Era un niño muy tímido que no caía demasiado bien a los demás niños de primer curso. Cuando se aproximaba el día de San Valentín, a su madre le encantó que una tarde le pidiera que escribiese el nombre de todos los niños de su clase para hacerle un regalo a cada uno. Fue recordando los nombres lentamente en voz alta, mientras su madre tomaba nota en una hoja de papel. Al niño le preocupaba terriblemente que se le olvidara alguno.
Pertrechado con un cuaderno de tarjetas recortables de San Valentín, tijeras, lápices de colores y pegamento, se puso a trabajar concienzudamente, siguiendo la lista. Cada vez que terminaba una tarjeta, su madre escribía el nombre con letra de imprenta en un trozo de papel y observaba al niño mientras lo copiaba laboriosamente. La satisfacción del niño aumentaba en la misma medida que el montón de tarjetas.
Entonces la madre empezó a preocuparse, pensando si los demás niños también le regalarían tarjetas de San Valentín. Su hijo volvía a casa tan rápido todas las tardes para seguir con su tarea que parecía probable que los demás niños que jugaban en la calle se olvidaran de su existencia. ¡Qué espantoso sería que su hijo fuera a la fiesta con treinta y siete regalos como prueba de cariño y nadie se hubiera acordado de él! Pensó si había alguna forma de meter unas tarjetas entre las que estaba preparando para asegurarse de que al menos recibiera unas cuantas, pero el niño vigilaba su tesoro con tal celo y las contaba una y otra vez con tanto cuidado que no había ninguna forma de colarle ninguna. Adoptó el papel más normal de una madre, el de la paciente espera.

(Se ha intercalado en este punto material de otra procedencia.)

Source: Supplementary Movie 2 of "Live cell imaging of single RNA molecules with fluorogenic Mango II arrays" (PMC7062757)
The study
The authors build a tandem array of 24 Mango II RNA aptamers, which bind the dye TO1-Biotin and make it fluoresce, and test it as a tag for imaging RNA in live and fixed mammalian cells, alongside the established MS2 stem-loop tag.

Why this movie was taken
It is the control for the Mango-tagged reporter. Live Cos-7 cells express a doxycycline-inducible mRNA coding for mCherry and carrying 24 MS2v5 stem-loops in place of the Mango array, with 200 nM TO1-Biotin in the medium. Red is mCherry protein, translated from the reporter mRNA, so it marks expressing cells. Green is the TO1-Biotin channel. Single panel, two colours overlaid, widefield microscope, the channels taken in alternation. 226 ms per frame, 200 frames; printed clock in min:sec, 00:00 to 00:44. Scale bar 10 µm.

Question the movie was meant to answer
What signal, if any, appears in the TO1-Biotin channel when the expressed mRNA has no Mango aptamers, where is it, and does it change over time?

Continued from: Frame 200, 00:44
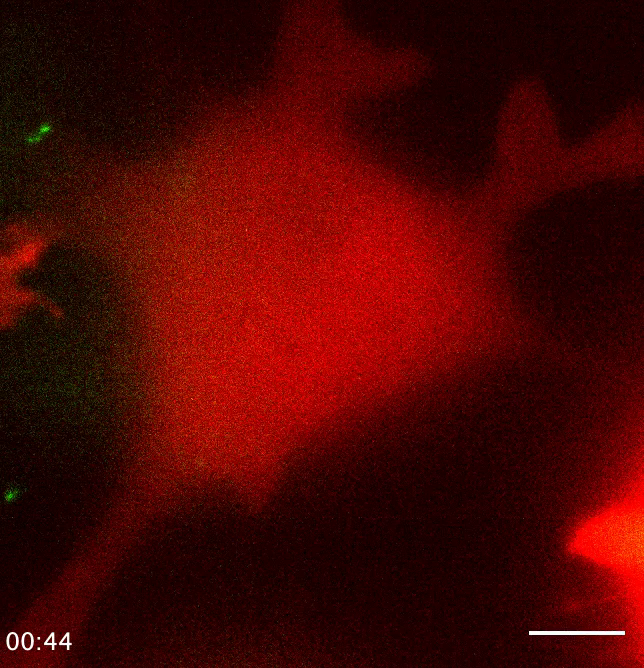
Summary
These Cos-7 cells transcribe a doxycycline-induced message carrying MS2v5 hairpins and translate it into mCherry, which marks expressing cells but not individual RNAs. TO1-Biotin, known to brighten when Mango holds it rigid, has no Mango to bind here.

At 00:00 the central cell is already full of mCherry, yet it has no population of TO1-Biotin foci, and none appears by 00:44. Its mCherry dims by about a tenth with an unchanged outline, probably by bleaching. Abrupt losses that hit every cell are missing channels, not biology: mCherry is absent at 00:16 and once at 00:18, and TO1-Biotin is absent for one frame each at 00:15 and 00:19.

The mCherry-free frames expose a weak TO1-Biotin haze, partly associated with the cell, and a speck about 1 µm wide near its lower margin that is present and in place throughout. The haze drops by about a fifth between the first two frames, then stays level, and its grain reshuffles like noise. Two clusters outside the mCherry-filled body remain fixed and do not bleach; the lower one brightens slightly. The brightest neighbour also glows in this channel and slowly fades.

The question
Without Mango, the central cell gives only a weak, diffuse TO1-Biotin haze, strongest on one flank and extending past its border, plus a faint patch and speck that hardly move. No mobile mRNA-like foci or bright transcription site can be detected. Brighter signal lies in two fixed clusters outside this cell and in the most strongly expressing neighbour. After the second frame the haze stays level to 00:44 and nothing accumulates in the cell, while the neighbour's signal falls by about a fifth over the movie.

The matching Mango movie of the same study shows what was missing: there several bright foci are visible at most moments, some moving between frames, and a diffuse TO1-Biotin glow fills the expressing cell as mCherry does. The control answers clearly for bright, mobile foci in this cell; spots about twice as bright as the speck would have been found even on the hazy flank. It answers only partly for dimmer RNAs, the sources of the background and other cells. The two movies may not share display settings, so their brightness cannot be compared directly.

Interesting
The brightest neighbour glows in the TO1-Biotin channel even when mCherry is missing (00:16), while the moderately expressing central cell shows haze that does not follow mCherry. The neighbour's glow fades and the haze does not, so they probably differ in source. The glow could be leakage from very abundant mCherry, autofluorescence or dye held by a thick or stressed cell. Its presence is certain, its cause is not. Imaging without dye, across a range of expression, with a viability marker would separate these.

The two outside clusters and the lower-margin speck persist in place. The clusters may be dye aggregates or debris, and the speck a dye-holding vesicle or lysosome. I am confident that the clusters are immobile and that the speck is real and nearly so, but identity is a guess. Compare dye-free and cell-free dishes, and add lysosomal and membrane markers.

mCherry differs greatly between cells, perhaps through unequal reporter copy number or induction, although thickness contributes. The difference is clear but cannot be measured where the signal saturates. Counting reporter mRNAs by single-molecule FISH alongside unsaturated, volume-corrected mCherry would test it.

Por fin llegó el día de San Valentín, y observó a su hijo mientras caminaba pesadamente por la calle cubierta de nieve, con una caja de galletas en forma de corazón en una mano y una bolsa firmemente agarrada con la otra con los treinta y siete regalos que tan laboriosamente había preparado. "¡Dios mío, por favor, que le den al menos una tarjeta!" , rogó.
Pasó toda la mañana entretenida, haciendo cosas con las manos, pero su corazón estaba en el colegio. A las tres y media se sentó a hacer punto, en la silla que, como sin quererlo, le proporcionaba una visión completa de la calle.
Por fin apareció el niño, solo. A su madre se le cayó el alma a los pies. Subía por la calle, volviéndose de espaldas de vez en cuando para dar unos pasos protegiéndose del viento. La mujer forzó la vista para verle la cara. Desde lejos era una simple mancha rosada.
Hasta que el niño entró en el sendero no la vio, una solitaria tarjeta que aferraba con la pequeña manopla roja. Solo una. Con todo el trabajo que se había tomado. Y probablemente del maestro. La labor de punto se le quedó borrosa ante los ojos. ¡Ojalá pudiera interponerse entre su hijo y la vida! Dejó la labor y fue a recibirlo a la puerta.
-¡Qué colorado vienes! -dijo-. Venga, voy a quitarte la bufanda. ¿Estaban buenas las galletas?
El niño la miró con cara resplandeciente y de satisfacción.
-¿A que no sabes una cosa? -dijo-. ¡Que no me he olvidado de nadie! ¡Ni de uno solo!